Testing DataLoader 0: 0%| | 0/41 [00:15<?, ?it/s]
老师您好,我知道原因了,您在requirements.txt中设定torch>=1.13.0,但是其实您的程式不支援更高阶的torch版本,至少我用torch==2.x不行。这是直接执行pip install -r requirements.txt
会安装的版本。在我重新安装新的torch==1.13.0后,程式已经可以正常执行了,还请老师帮忙更新一下requirements.txt
好的,感谢您提供的反馈,已更新requirements.txt。
@DTDwind 您好,我想请问下您在准备AMI数据集的时候,是使用 https://github.com/kaldi-asr/kaldi/tree/master/egs/ami/s5c 这个脚本吗。我在执行的时候发现在local/ami_download.sh中manifest 和 license的url指向不存在的文件。请问您当时遇到这个问题了吗,以及您是怎么解决的呢,谢谢!

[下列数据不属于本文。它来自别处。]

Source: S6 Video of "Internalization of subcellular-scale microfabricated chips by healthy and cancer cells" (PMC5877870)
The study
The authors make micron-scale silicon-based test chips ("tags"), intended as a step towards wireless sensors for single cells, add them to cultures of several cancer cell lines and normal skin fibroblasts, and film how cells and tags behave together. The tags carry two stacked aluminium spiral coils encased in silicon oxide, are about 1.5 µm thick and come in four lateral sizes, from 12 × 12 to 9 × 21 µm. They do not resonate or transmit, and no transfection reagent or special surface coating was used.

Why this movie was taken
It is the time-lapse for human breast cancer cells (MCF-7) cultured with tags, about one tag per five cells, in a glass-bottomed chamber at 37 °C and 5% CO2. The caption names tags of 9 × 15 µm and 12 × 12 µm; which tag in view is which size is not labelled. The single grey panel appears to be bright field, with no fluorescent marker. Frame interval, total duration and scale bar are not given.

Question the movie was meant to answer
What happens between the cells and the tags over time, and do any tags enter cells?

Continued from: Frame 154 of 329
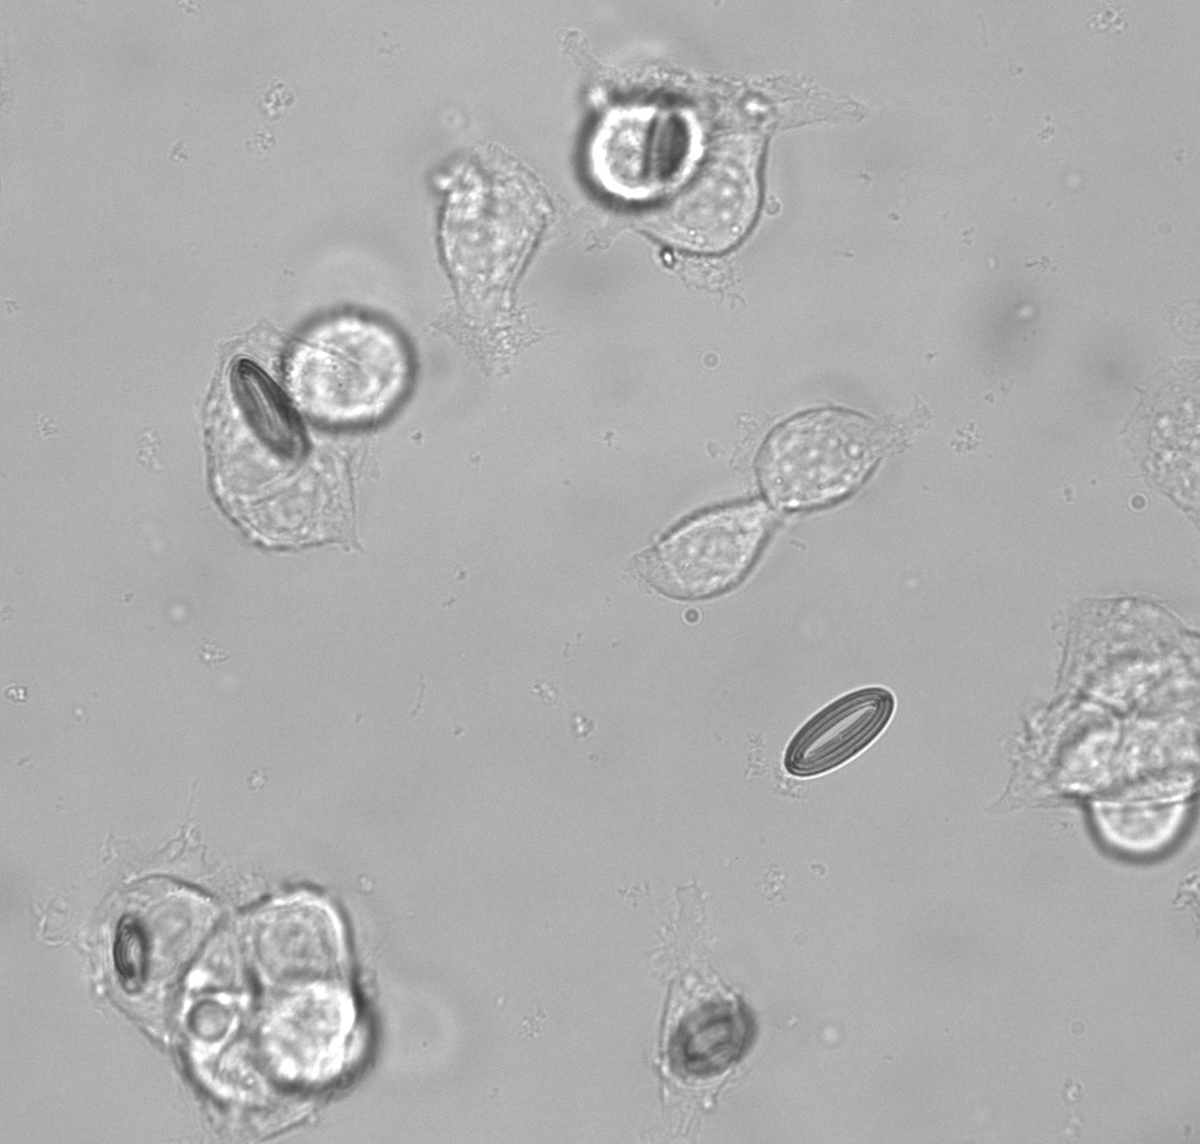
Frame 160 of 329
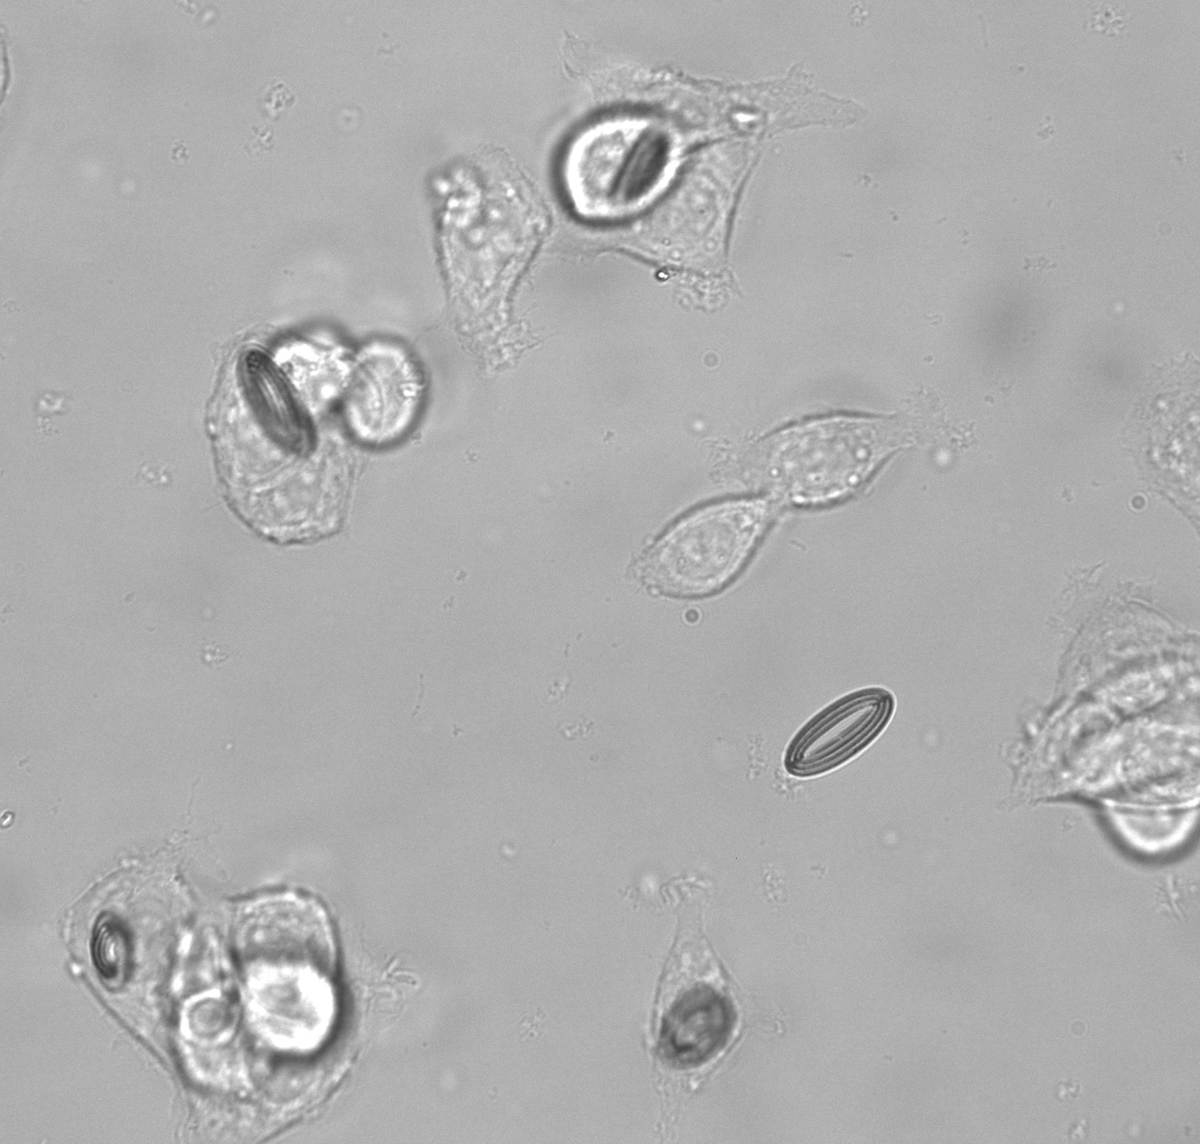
The rounded cell of the left group has divided, confirming that its rounding was mitotic. It elongated and notched within one frame, and by the next a deep furrow separated two bright daughters, as expected when a RhoA-driven actomyosin ring constricts after anaphase. The daughters stay round and touching; a midbody bridge may still link them. The tag hardly moved through cleavage and stayed over the spread cell beside them, so the dividing cell neither carried nor inherited it.

In the lower island, the tag-bearing cell flattened and pushed a lamella outward. Its tag moved outward with the cell body and turned slightly face-on, remaining behind the margin, again favouring uptake.

The small lower-right cell drew into a spindle as its tag shifted from protruding at one side to lying over the cell body. Cell margin now appears around the tag, making uptake more plausible than before, though the cell could simply lie beneath it.

The upper right rounded cell became oval and its tag tilted with it, indicating firm coupling. Its partner reached a process toward the free-crawling cell that lies between this group and the left group. The untouched tag stayed still.

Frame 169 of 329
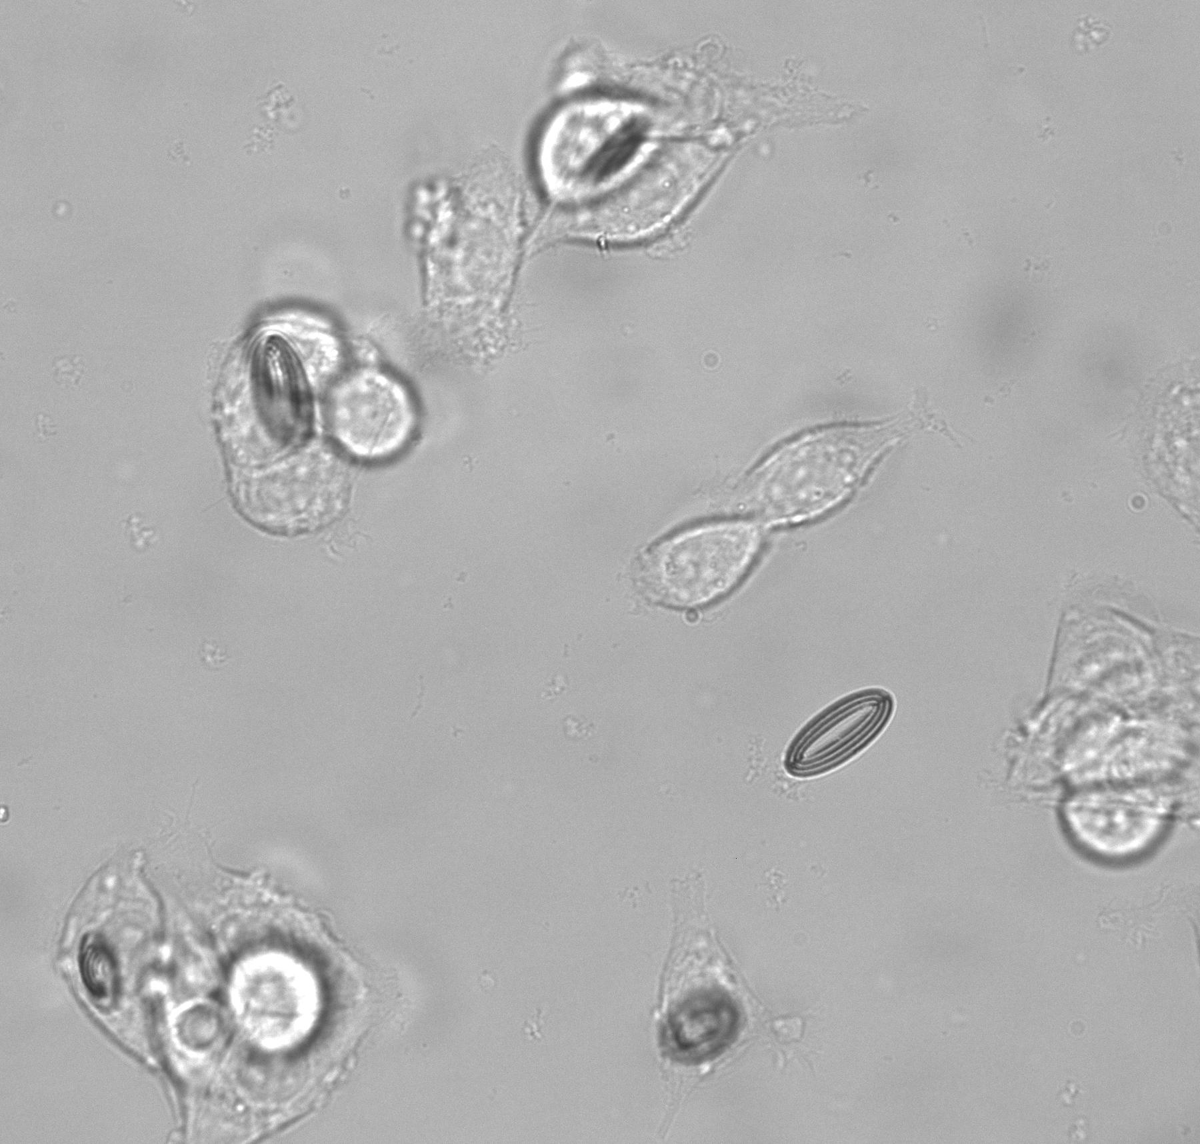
The newly divided daughters stay round and keep touching through this interval, so adhesion and respreading lag behind cleavage. The daughter nearer the tag shifts over its upper end while the tag turns steadily steeper, still largely over the spread cell beside it. The daughter's new overlap raises the question of whether the tag is squeezed between these cells, although inheritance remains unsupported.

The upper right group has joined the free-crawling cell to its left: the partner's process became a firm contact, to which the tag-bearing cell's lower end is now drawn out. On the far side the partner lost its spread corner within about two frames, leaving a smooth, curved margin, as if adhesions there failed under actomyosin tension. The tag-bearing cell moves toward the new contact and carries its tag along, confirming firm coupling but not enclosure.

In the lower island, a domed cell flattens and fans out a lamella while the tag-bearing cell narrows. Its tag rolls toward edge-on but keeps a cell margin outside it, again favouring uptake. The small lower-right cell extends a branched side process while its tag stays over the body, no longer swinging outward; this modestly strengthens the case for uptake. The untouched tag stays still.

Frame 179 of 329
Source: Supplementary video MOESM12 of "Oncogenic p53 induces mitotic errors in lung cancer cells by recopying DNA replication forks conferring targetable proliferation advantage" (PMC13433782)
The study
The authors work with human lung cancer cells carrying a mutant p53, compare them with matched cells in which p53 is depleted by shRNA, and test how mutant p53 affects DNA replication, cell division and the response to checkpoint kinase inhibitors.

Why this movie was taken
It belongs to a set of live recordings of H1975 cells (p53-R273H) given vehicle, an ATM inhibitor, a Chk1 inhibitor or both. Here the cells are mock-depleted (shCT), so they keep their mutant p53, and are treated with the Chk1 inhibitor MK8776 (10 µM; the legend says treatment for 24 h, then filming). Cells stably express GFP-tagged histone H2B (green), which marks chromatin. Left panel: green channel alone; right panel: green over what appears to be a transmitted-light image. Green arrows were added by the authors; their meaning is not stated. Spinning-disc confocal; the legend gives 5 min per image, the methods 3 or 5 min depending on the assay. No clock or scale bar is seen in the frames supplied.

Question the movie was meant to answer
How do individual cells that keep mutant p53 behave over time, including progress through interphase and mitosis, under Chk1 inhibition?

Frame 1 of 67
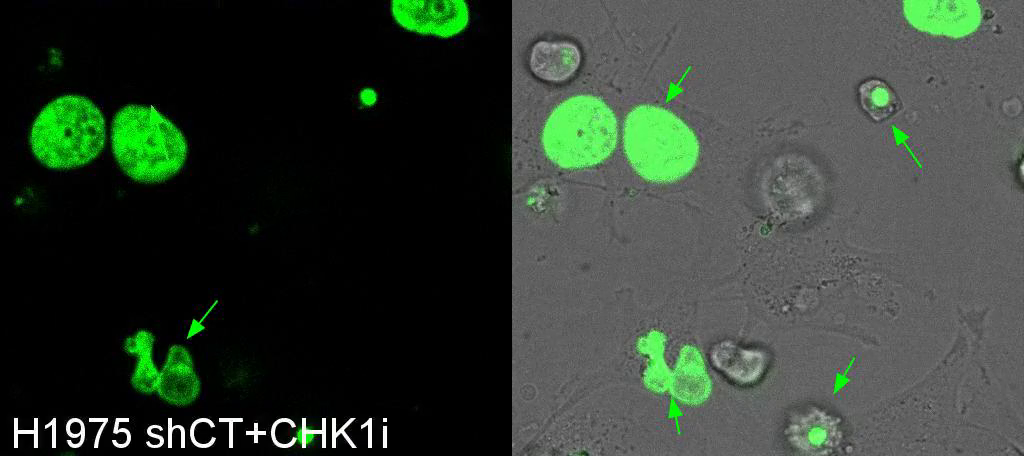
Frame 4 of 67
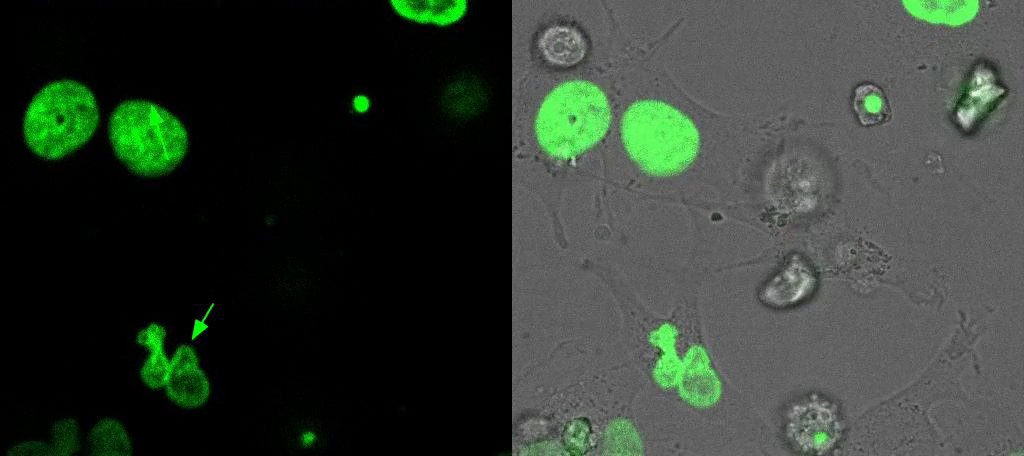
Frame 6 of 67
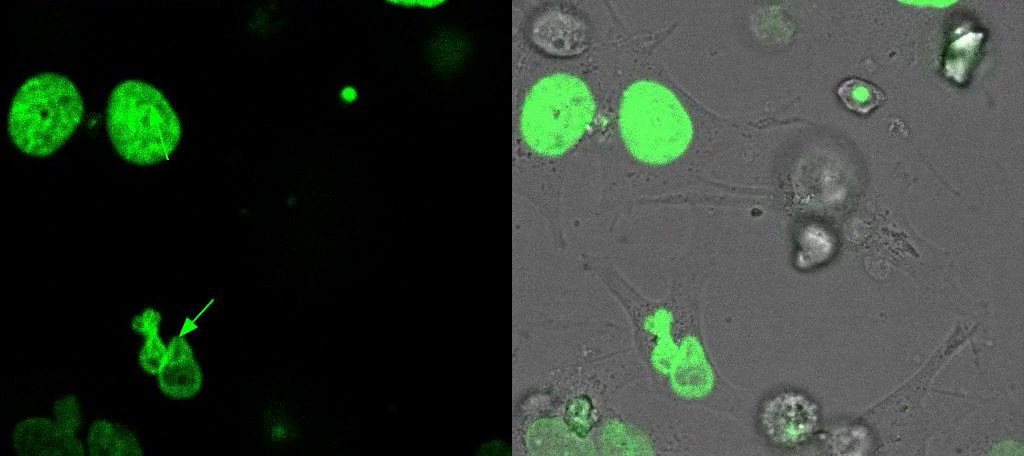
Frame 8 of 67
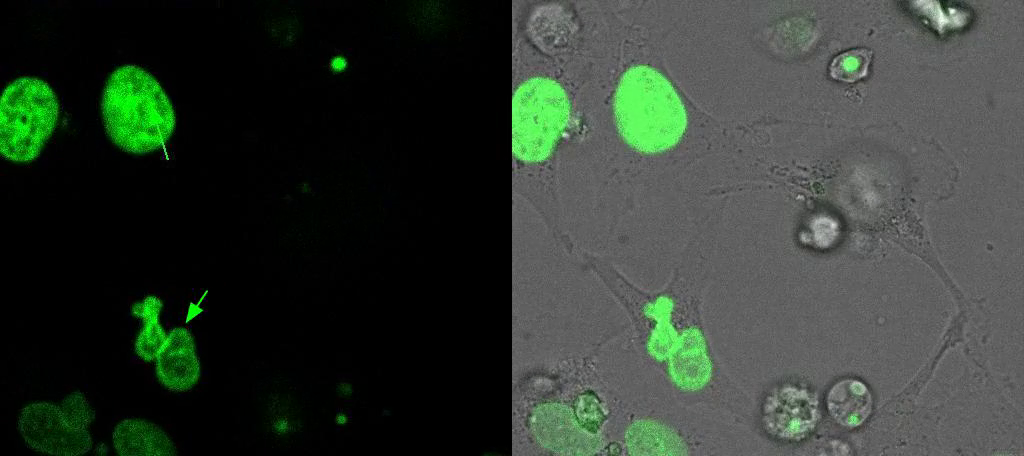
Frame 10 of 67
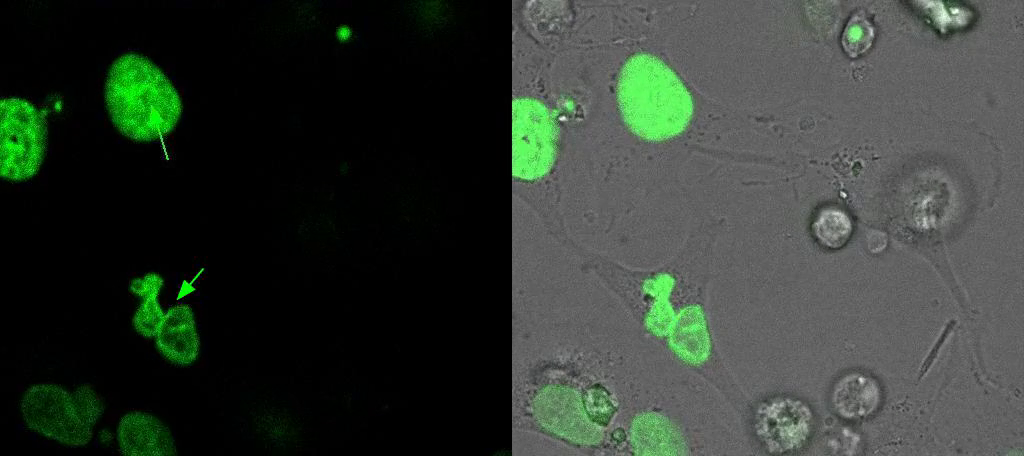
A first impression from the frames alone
One interphase nucleus passes from necked lobes to a rosette to a column without dividing. Seen: two necked, lobed bodies (frame 1) gather into a rosette (about frame 15), resolve into small rimmed compartments (frames 34-49) and become a narrow column within a few frames (49-55) that lasts to the end. H2B never condenses into chromosomes and no gap opens. Known: low lamin A/C, failed mitosis or cytoskeletal imbalance can produce lobed, soft nuclei. Inference: this is a very deformable multilobed nucleus, or several micronuclei-like compartments in one cytoplasm, probably left by an earlier faulty mitosis under Chk1 inhibition. The speed and extent of reshaping hours later are unusual, and a fixed image would have scored three different phenotypes for the same cell.

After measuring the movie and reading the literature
A lobed cancer-cell nucleus refolds without dividing
In one drug-treated lung cancer cell, a cluster of nuclear lobes folds from two necked arms into a compact bunch and then a narrow column, with no visible cell division.

This is one nucleus in one movie: no repeat of the full sequence in five other movies, and 1 of 21 measured tracks. The tests that would establish the cause (z-stack, lamin and tubulin markers, ploidy, the founding mitosis) cannot be run here.

The first reader's description holds. Beside smooth oval nuclei lies a set of lobes: a thin beaded arm touching a larger necked body. In the first quarter the arm folds against the body and the whole becomes a compact bunch. Dark-centred compartments become clearer. Between frames 49 and 57 the bunch draws out into a column, aspect ratio 1.54 to 3.19, and stays so. No turn in the image plane explains it: best overlap for frames 49-55 is 0.62, against 0.83-0.87 for the same nucleus just before and after, and at least 0.90 for the neighbour over six frames. Chromatin never visibly condenses and the cell never rounds.

Not everything points to in-plane folding. The target loses about 16% of its sharpness across the change while the neighbour does not, and its area dips by about a fifth before recovering. Some out-of-plane turning is therefore likely enough to matter. The overlap measure also gives values this low in MOESM13 and MOESM16, partly where nuclei touch.

One phrase needs correcting. The knobbly upper end and large lower lobe can be followed by eye, so this is one set of lobes rearranging, not three forms. The time is uncertain: 5 min per image is stated, but figure labels imply about 9, giving about 40-75 min.

The best explanation is a deformable multilobed nucleus reshaped by the cytoskeleton, probably after an earlier faulty mitosis. Softness, force and origin are inferred. Lobed or bent shape alone does not bring refolding: a scalloped nucleus under ATM inhibitor and a bent one in p53-depleted Chk1i cells hold their shape. Other bent nuclei in that p53-depleted movie do change contour, so no dependence on mutant p53 or the inhibitor is claimed.

The source paper counts multinucleate and micronucleated cells (Fig. 5) and shows Chk1i-arrested nuclei as smooth ovals (Fig. 7); the text and legends searched do not describe refolding. PMC13672370 already reports soft, variably shaped, microtubule-deformed nuclei after mitotic slippage. What remains is a vivid single case of a known kind.

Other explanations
1. Rigid 3D lobed nucleus rolling in one optical plane (about 17%). For: target sharpness falls about 16% from f49 to f57 and the neighbour's does not; area dips and returns. Against: lobes can be followed by eye as they close together and in-plane rigid fit fails. Not excluded without a z-stack.
2. Two cells overlapping (about 8%). For: frame 1 shows two bodies touching at one point. Against: one spread cytoplasm and joint motion for 67 frames. No membrane marker.
3. Slow early apoptosis or nuclear budding (about 7%). For: many dying cells in the field. Against: dying cells round up with small bright H2B balls; this cell stays spread and its H2B does not brighten.
4. Display, drift or splice artefact (under 3%). For: two nuclei vanish at lower left between f29 and f30, so a gap there is possible. Against: the target is continuous there, and f49-57 is a gradual change beside a stable neighbour.
5. Ordinary migration-driven deformation of a dysmorphic H1975 nucleus, with no mitotic error. Falls within the main class and cannot be separated from it. Bent nuclei also deform in MOESM16.

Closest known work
PMC13672370 (EMBO J 2026; opened in passages), the nearest. Same: live H2B imaging of strongly deformed interphase nuclei after failed division; soft nuclei, microtubule forces, rounder in nocodazole, nuclear contours projected over time. Differs: RPE-1, BJ, HCT116 and megakaryocytes; slippage induced and filmed; no Chk1 inhibitor or mutant p53 in the passages read. Left as new: only one example in a Chk1i-treated H1975 cell, and the bunch-to-column refolding late in interphase.
Not opened, search openings only: PMC7502055, PMC9968706 (live fate of micronuclei in H2B-GFP HeLa); PMC2131784 (Chk1 inhibition gives abnormal mitoses in tetraploid tumour cells); PMC5371643 (review of nuclear shapes); PMC9377710 (F-actin and lamin A in bilobed nuclei).

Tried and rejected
- Six-frame rigid overlap across 21 tracks: low values in MOESM16 (0.48, 0.60) and MOESM13 (0.62, 0.67) equal or go below the target's 0.62. Not counted as repeats because nuclei touch or may be dying, but by this measure alone the target is not an outlier.
- Integrated H2B as a test of material loss: arrows and brightness shifts contaminate it.
- Frequency by condition: one such nucleus; not possible.
- Reliable frame clock: labels and stated interval disagree.
- Lower arrowed nucleus, notched at f27-29: partly out of field, gone at f30.
- Z-rolling, lobe connection, softness and microtubule force: no data in these files.

我是直接从这里下载的 https://groups.inf.ed.ac.uk/ami/download/ ,选择所有音档后选Headset mix,我印象中你说的脚本我执行过,但没遇到太多问题。我不确定两者结果是否一致,但我有跑 https://github.com/BUTSpeechFIT/VBx 验证我音档的正确性。 我在AHC上的结果可以跟论文上的结果对齐 DER 21.43。VBx 方法则有一点小误差。
好的,非常感谢您提供的信息
老师您好,我想要尝试在不经过finetune的情况下使用simu_avg_41_50epo.ckpt预训练模型评估ami的效能。 但是在这个过程中,我因为遇到了许多挫折儿感到迷茫,不知道自己是否在正确的道路上前行,希望可以得到老师的指点。 以下是我目前所尝试的过程: 首先,我准备了kaldi格式的ami测试集,并创建一份spk_onl_tfm_enc_dec_nonautoreg_infer.yaml的拷贝,命名为ami_infer.yaml,修改其中train_data_dir与val_data_dir为我测试集位置。 之后运行
python train_dia.py --configs conf/ami_infer.yaml --gpus 0 --test_from_folder FS-EEND_simu_41_50epo_avg_model
我遇到错误抓不到ckpt档,因此我修改ckpts = [x for x in all_files if (".ckpt" in x) and ("epoch" in x) and int(x.split("=")[1].split("-")[0])>=configs["log"]["start_epoch"] and int(x.split("=")[1].split("-")[0])<=configs["log"]["end_epoch"]]
为ckpts = [x for x in all_files if (".ckpt" in x)]
但接着我遇到错误我发现程式无法正确读取ckpt当中的值,我把
state_dict = torch.load(test_folder + "/" + c, map_location="cpu")["state_dict"]
改成state_dict = torch.load(test_folder + "/" + c, map_location="cpu")
后就能顺利读值了。接着我遇到
TypeError: mel() takes 0 positional arguments but 3 were given1
我修改了mel_basis = librosa.filters.mel(sr=sr, n_fft=n_fft, n_mels=n_mels)
解决。 但接着我遇到错误这似乎显示ckpt存的模型跟预期的不同,但是我看其他人的issue都可以顺利的运行程式, ,我不明白为何我会遇到如此众多的问题,是不是我有哪个步骤有缺失,恳请老师指点我正确的执行方式。